Flink - serialize a pojo to Kafka sink


The structure of my Flink code is: get data in with kafka (topic_1_in) -> deserialize messages -> map -> manipulate the data -> get a POJO -> serialize message -> send data out with kafka (topic_1_out)

I'm now on the last stage where I would like to serialize my POJO. I have found the following example on the Flink website:

DataStream<String> stream = ...

Properties properties = new Properties();
properties.setProperty("bootstrap.servers", "localhost:9092");

    FlinkKafkaProducer<String> myProducer = new FlinkKafkaProducer<>(
            "my-topic",                  // target topic
            new SimpleStringSchema(),    // serialization schema
            properties,                  // producer config
            FlinkKafkaProducer.Semantic.EXACTLY_ONCE); // fault-tolerance
    
    stream.addSink(myProducer);

But I don't understand how to implement a serialization schema.

I also read different possibilities:

https://flink.apache.org/news/2020/04/15/flink-serialization-tuning-vol-1.html

But still, I'm a bit confused on how to convert my POJO to a string to feed the Kafka sink. The class is really simple so I assume that is quite straightforward.

public class POJO_block {
            public Double id;
            public Double tr_p;
            public Integer size;
            public Double last_info;
            public Long millis_last;
            private ArrayList<Tuple3<Integer, Integer, Integer>> list_val;

}

Any example would be really appreciated.

thanks


Solution

  • The link mentioned in the question refers to internal Flink serialization, which is used when Flink needs to ship some of our data from one part of the cluster to another, though is not relevant when writing to Kafka.
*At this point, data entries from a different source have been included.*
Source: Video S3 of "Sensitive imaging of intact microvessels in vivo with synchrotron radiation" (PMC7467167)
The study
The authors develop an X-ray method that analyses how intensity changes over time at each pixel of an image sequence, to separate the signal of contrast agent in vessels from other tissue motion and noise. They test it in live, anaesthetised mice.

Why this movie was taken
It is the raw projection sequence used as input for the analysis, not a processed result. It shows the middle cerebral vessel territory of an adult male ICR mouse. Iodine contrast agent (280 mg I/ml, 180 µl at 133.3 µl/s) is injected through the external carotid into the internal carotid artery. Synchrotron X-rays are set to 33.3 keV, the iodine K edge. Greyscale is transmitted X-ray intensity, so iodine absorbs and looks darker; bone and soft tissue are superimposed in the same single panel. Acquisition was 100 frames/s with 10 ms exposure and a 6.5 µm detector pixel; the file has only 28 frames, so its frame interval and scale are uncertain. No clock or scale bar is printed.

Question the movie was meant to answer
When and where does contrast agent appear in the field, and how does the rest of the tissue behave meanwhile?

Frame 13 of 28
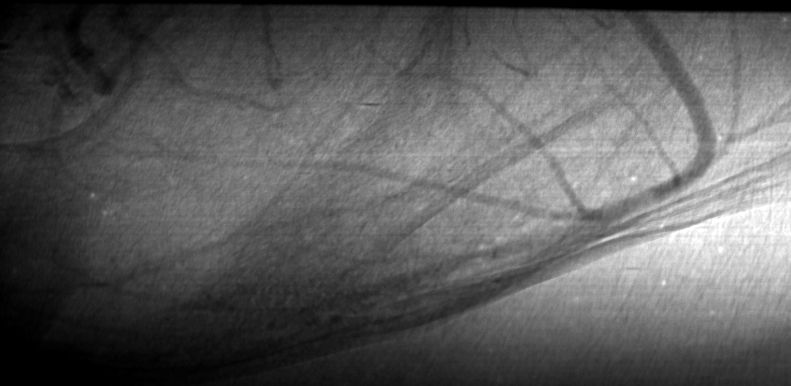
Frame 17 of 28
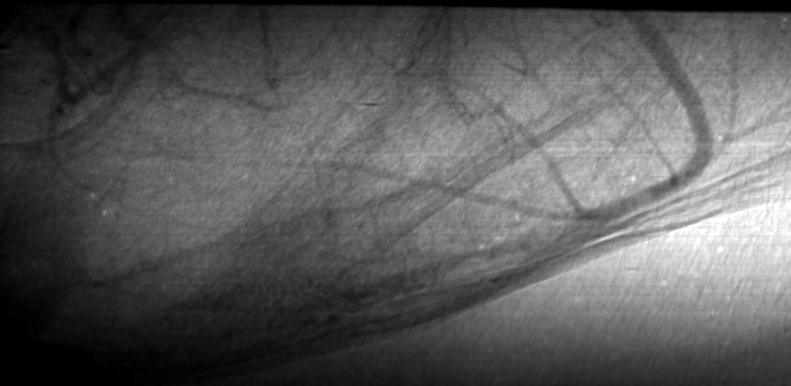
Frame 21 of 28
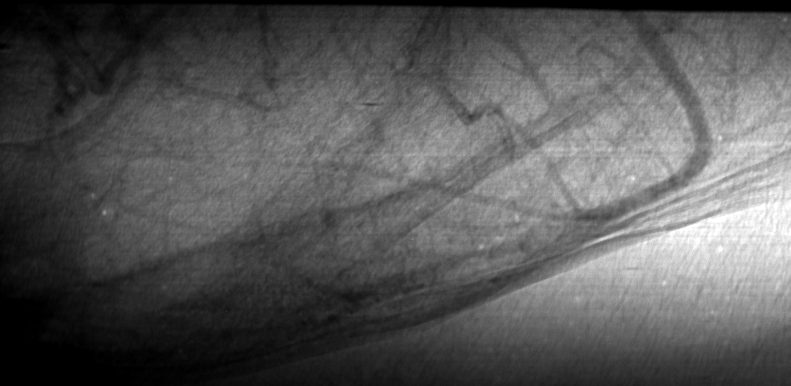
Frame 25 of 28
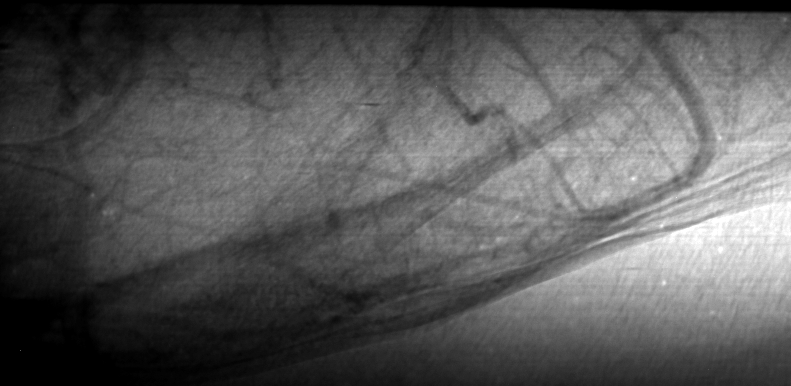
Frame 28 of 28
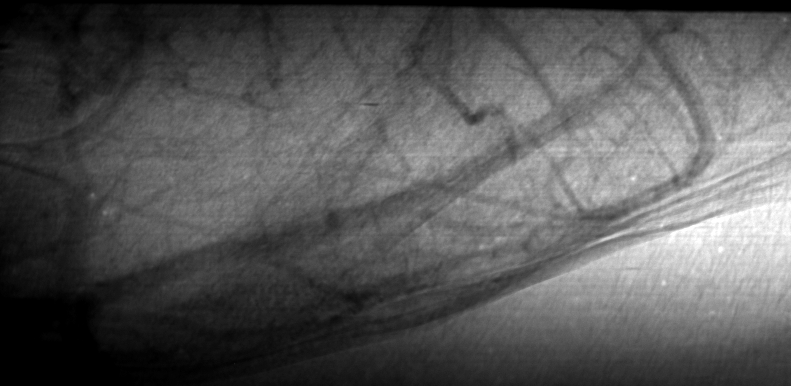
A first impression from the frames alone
The far part of the steep branch seems to lose its contrast while its root stays dense, possibly a collateral boundary moving back. Seen: in frames 5-19 the steep branch can be followed through the oblique band. From about frame 20 mainly a dense root segment remains, ending in a blunt or hooked tip just short of the band, and this persists through several of the three-frame pulses. The bend branch also shortens in frame 21 but partly recovers. Simple forward washout should clear the root first, so loss of the far end first is unexpected. Known: cortical middle cerebral branches connect with neighbouring arterial territories through pial collaterals. Inference: forced injection may have pushed iodine past the normal meeting point, and as pressure fell iodine-free blood from a neighbouring territory flowed back into the far branch. Main alternatives are masking by the late oblique collector and the zigzag vein, which lie near the same line, or a dilute slug held in the far branch.

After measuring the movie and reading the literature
Filling veins hide a still-opaque artery branch
A brain artery branch that seems to lose X-ray dye from its far end mostly keeps it; late-filling veins beside and across the branch, plus flickering dilution seen through the arteries measured, make it look cut off.

Late in this angiogram of one mouse, one cortical branch of the presumed middle cerebral trunk looks cut off. Its root is dark and seems to end in a hook before a broad band. The first reader suggested iodine-free blood returning through a collateral. Two tests come first because they could not be run: flow direction cannot be measured at this frame spacing, and there is only one projection.

After registration and log subtraction the branch continues across the band through frame 25 and is traceable in frame 28. Against the flank away from the zigzag vein, four of six stretches keep at least 87% of their density, including the one just past the crossing and the farthest measurable one. Two neighbouring middle stretches fall to about half in frame 28. One falls on both flanks and in absolute density, which goes against my reading; the fall lies inside the displaced-line spread, but that spread is too wide to exclude a half loss there. The flank was chosen knowing where the veins lie, and the vein-side flank gives apparent loss just past the crossing. A retreating boundary should nonetheless clear the farthest part first, and that part is retained.

Over the same frames the band gains about fourfold and the zigzag about ninefold, and the hook is a late venous loop. Figure 6 of the paper draws the branch as a continuous artery and these structures as veins. The text says veins may obscure arteries that still carry agent. Masking is therefore the likeliest cause.

Rechecking corrected one of my statements. Dips in frames 21, 24 and 27 are not motion. Density fluctuates with an apparent three-frame period in all four vessels measured, mostly by 8-13%, from about frame 17. The dips appear to travel backward, but along the trunk too, and forward travel fits equally: the far end correlates best one frame after the root. Figure 1b, at the full rate, shows late spikes about six raw frames apart, or roughly 1.6 movie frames, which would produce such an illusion (inferred). The nearest work on cardiac-rate angiographic fluctuation warns of frequency alias.

Video S1, the one testable comparison, keeps its distal branches to frame 29. Masking with pulsatile dilution is about 85% likely; a collateral boundary about 5%. What remains new is only a measurement on one branch in one animal. Low interest.

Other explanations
1. Collateral boundary moving back: about 5%. For: fall at s 152-180; apparent backward phase of the late dips. Against: s 180-194 retained, filling forward, phase also backward along the trunk and directionally ambiguous, dips recover each cycle.
2. Local dilution of the middle stretch by a forward slug or a tributary: about 8%. For: progressive fall 0.105, 0.093, 0.081, 0.059 at s 152-166; dips at s 180-194 one frame after the root. Against: within the null range; three-frame amplitude at s 152-180 not above tissue.
3. Motion or registration alone: about 2%. Frame 26 is depressed at several sites and was excluded as a check, but the three-frame dips do not follow the 5.6-frame motion.
4. Intensity artefact: below 1%; bright corner 93.5-97.7 grey levels, no step at frame 20.

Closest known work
PMC7467167 (source, opened): same movie; gives vein masking in general terms; does not measure this branch or its late dips. PMC5687712 (opened by keyword): cardiac-frequency fluctuation in brain angiograms, requiring sampling well above heart rate, with frequency and motion alias; human and piglet, not mouse X-ray. PMC8733992 (opened by keyword): same kind of mouse brain X-ray angiography; nothing on branch-end loss in the passage returned. PMC10621965 (opened by keyword): simulated collateral flow reversal after occlusion; a model. PMC6691378 (abstract opening only). Left as new: only the measurement on this one branch.

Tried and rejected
(1) Two-sided flank subtraction: suggested distal loss, but one flank holds the zigzag vein. (2) Gaussian plus quadratic fit: null sd 0.05-0.06, simulated loss did not reach zero. (3) My earlier reading that dips in 21 and 27 were motion: WITHDRAWN; frame 24 dips with little motion and the period differs. (4) Reading wave direction from the dips: rejected as ambiguous. (5) Right flank, adopted, was chosen after seeing vein positions, so it is not blind.

    When Flink is interacting with an external storage, like Kafka, it relies on a connector, and how serialization happens when doing so depends on the configuration details of that connector as well as specific mechanisms of the underlying external storage (e.g. concepts like key and value in the case of kafka records).

    In the case you describe, because your program is using the DataStream API and is communicating with Kafka, the connector you're using is the Kafka Datastream API, and its documentation sits here.

    In the code you provided, this parameter of the FlinkKafkaProducer sink specifies how the serialization happens:

    // this is probably not what you want:
    new SimpleStringSchema(),    // serialization schema
    

    This configuration is not working because SimpleStringSchema is expecting strings as input, so a stream of POJO_block will make it fail.

    You can pass instead any implementation of org.apache.flink.streaming.connectors.kafka.KafkaSerializationSchema, containing one main function, letting you define the byte value of both the kafka key and value corresponding to each POJO_block block instance (i.e. T below):

    ProducerRecord<byte[], byte[]> serialize(T element, @Nullable Long timestamp);
    

    Note that if you were using the Table API to read and write Kafka instead of the DataStream API, this connector would be used instead, which has a convenient format configuration with ready-to-use formats like csv, json, avro, Debezium...